**WORK INSTRUCTION:** Among the entries below, find the lines with "Supplementary" and copy them.
---- THE DATA
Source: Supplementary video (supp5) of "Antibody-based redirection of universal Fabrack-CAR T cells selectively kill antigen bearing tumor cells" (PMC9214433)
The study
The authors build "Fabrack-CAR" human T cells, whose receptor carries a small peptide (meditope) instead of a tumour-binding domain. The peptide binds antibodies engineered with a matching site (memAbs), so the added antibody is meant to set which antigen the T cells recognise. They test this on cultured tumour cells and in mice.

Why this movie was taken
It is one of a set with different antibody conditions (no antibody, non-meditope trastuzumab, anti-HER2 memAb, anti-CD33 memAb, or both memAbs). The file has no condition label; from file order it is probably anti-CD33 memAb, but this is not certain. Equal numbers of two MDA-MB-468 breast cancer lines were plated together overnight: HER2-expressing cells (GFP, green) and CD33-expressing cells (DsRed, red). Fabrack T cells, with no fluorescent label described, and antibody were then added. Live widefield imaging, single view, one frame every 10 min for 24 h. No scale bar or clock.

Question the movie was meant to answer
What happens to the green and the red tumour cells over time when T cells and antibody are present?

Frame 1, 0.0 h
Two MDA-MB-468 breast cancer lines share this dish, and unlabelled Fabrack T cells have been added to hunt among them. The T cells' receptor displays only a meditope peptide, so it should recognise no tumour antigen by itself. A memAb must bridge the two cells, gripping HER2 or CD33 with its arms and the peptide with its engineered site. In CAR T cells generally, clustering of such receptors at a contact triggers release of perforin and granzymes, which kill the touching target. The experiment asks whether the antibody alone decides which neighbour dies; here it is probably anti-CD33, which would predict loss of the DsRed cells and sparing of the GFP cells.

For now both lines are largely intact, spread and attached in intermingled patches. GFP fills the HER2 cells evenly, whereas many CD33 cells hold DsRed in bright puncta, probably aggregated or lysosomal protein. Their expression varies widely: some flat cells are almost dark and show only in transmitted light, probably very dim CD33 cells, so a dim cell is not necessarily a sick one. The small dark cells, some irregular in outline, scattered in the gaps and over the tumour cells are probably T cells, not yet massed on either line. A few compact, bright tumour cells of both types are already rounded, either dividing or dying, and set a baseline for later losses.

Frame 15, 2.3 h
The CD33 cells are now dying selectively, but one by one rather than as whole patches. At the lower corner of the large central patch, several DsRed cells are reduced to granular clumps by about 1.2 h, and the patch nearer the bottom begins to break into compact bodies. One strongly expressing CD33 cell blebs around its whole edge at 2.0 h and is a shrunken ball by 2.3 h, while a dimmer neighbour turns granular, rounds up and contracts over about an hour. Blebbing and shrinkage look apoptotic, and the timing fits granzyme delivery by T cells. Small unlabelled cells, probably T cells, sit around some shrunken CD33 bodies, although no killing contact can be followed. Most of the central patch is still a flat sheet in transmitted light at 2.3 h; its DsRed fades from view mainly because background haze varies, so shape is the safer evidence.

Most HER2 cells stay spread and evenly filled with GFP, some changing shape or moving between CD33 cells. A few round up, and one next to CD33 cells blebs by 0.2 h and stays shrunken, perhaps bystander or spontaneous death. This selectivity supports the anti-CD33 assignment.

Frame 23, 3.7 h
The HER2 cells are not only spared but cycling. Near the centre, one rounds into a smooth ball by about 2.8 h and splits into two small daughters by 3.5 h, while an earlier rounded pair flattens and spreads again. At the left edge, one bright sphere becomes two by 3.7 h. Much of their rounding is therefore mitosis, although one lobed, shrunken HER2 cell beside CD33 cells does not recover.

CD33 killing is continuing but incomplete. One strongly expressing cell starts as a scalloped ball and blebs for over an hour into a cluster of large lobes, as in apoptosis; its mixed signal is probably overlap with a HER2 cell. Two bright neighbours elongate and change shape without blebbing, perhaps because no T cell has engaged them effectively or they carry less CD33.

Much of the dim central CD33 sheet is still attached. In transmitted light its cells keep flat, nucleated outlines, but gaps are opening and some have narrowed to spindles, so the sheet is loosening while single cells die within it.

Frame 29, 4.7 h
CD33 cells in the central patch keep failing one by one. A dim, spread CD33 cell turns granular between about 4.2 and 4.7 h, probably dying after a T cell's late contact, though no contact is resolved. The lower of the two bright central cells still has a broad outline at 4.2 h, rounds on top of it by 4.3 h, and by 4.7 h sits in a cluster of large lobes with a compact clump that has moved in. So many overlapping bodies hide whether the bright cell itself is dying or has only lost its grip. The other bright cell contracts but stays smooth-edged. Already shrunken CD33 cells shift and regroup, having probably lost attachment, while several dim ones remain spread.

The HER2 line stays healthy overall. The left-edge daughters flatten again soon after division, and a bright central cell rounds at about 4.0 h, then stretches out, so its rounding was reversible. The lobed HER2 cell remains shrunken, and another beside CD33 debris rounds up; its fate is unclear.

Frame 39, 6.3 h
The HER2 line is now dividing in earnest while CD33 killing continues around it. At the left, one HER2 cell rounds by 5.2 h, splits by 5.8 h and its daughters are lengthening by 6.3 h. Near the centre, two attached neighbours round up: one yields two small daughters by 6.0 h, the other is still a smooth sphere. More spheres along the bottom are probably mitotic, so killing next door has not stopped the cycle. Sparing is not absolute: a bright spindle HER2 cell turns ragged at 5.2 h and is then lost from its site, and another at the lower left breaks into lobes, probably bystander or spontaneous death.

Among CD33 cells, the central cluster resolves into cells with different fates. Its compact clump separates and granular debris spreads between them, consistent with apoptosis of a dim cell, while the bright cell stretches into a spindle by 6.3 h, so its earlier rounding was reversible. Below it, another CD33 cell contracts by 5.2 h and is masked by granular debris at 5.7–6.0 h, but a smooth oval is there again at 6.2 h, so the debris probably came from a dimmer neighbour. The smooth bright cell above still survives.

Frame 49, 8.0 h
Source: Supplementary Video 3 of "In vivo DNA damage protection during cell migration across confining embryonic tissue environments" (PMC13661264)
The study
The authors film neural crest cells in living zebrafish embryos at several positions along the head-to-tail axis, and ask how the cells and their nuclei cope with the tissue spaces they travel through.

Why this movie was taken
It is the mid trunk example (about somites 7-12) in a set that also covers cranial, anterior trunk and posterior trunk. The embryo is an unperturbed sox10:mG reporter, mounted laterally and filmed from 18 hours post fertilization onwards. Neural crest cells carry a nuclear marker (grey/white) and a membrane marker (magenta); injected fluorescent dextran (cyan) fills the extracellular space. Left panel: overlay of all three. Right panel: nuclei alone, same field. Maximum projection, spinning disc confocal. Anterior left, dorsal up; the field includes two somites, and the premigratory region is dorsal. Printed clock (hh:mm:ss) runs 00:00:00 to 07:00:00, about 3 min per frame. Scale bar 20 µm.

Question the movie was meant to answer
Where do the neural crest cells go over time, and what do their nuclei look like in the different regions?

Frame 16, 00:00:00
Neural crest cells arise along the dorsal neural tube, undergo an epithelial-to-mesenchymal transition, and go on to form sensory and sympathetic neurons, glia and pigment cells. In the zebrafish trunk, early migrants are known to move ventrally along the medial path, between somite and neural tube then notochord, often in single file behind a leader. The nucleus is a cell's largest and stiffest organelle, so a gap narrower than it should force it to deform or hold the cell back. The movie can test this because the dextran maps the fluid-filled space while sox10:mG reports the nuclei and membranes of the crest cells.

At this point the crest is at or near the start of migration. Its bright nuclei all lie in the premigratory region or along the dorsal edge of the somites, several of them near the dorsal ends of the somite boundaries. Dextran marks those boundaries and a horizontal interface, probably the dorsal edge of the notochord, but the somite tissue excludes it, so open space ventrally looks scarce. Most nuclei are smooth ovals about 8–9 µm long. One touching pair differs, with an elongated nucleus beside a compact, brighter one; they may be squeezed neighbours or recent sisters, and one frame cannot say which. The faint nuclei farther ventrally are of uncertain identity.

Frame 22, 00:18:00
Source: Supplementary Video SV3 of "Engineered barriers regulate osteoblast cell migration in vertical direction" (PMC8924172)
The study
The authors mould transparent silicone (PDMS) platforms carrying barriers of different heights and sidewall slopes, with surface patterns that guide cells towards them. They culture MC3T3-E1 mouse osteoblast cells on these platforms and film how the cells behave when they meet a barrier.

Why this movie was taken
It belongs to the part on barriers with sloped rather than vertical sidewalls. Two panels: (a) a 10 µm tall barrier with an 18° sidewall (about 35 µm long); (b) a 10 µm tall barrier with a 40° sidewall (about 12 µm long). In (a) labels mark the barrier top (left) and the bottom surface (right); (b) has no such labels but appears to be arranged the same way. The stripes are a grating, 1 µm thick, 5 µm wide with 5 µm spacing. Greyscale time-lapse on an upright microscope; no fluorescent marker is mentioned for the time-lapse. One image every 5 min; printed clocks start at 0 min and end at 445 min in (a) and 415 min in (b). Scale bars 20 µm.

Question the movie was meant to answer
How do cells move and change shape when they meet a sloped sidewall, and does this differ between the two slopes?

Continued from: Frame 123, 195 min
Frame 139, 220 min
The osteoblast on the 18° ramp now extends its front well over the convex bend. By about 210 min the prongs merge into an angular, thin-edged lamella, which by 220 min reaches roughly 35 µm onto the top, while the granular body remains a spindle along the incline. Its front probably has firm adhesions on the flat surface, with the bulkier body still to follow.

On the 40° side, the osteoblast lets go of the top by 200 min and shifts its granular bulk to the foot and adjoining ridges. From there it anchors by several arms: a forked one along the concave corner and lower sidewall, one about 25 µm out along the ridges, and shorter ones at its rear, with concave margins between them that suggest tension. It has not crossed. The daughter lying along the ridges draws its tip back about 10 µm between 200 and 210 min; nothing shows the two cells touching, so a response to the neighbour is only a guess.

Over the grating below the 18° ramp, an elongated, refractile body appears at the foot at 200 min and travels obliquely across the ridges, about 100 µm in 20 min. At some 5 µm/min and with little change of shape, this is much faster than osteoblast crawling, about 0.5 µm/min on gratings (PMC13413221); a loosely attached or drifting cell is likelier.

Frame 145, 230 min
--------
**SOLUTION TO THIS EXERCISE:**
Source: Supplementary video (supp5) of "Antibody-based redirection of universal Fabrack-CAR T cells selectively kill antigen bearing tumor cells" (PMC9214433)
Source: Supplementary Video 3 of "In vivo DNA damage protection during cell migration across confining embryonic tissue environments" (PMC13661264)
Source: Supplementary Video SV3 of "Engineered barriers regulate osteoblast cell migration in vertical direction" (PMC8924172)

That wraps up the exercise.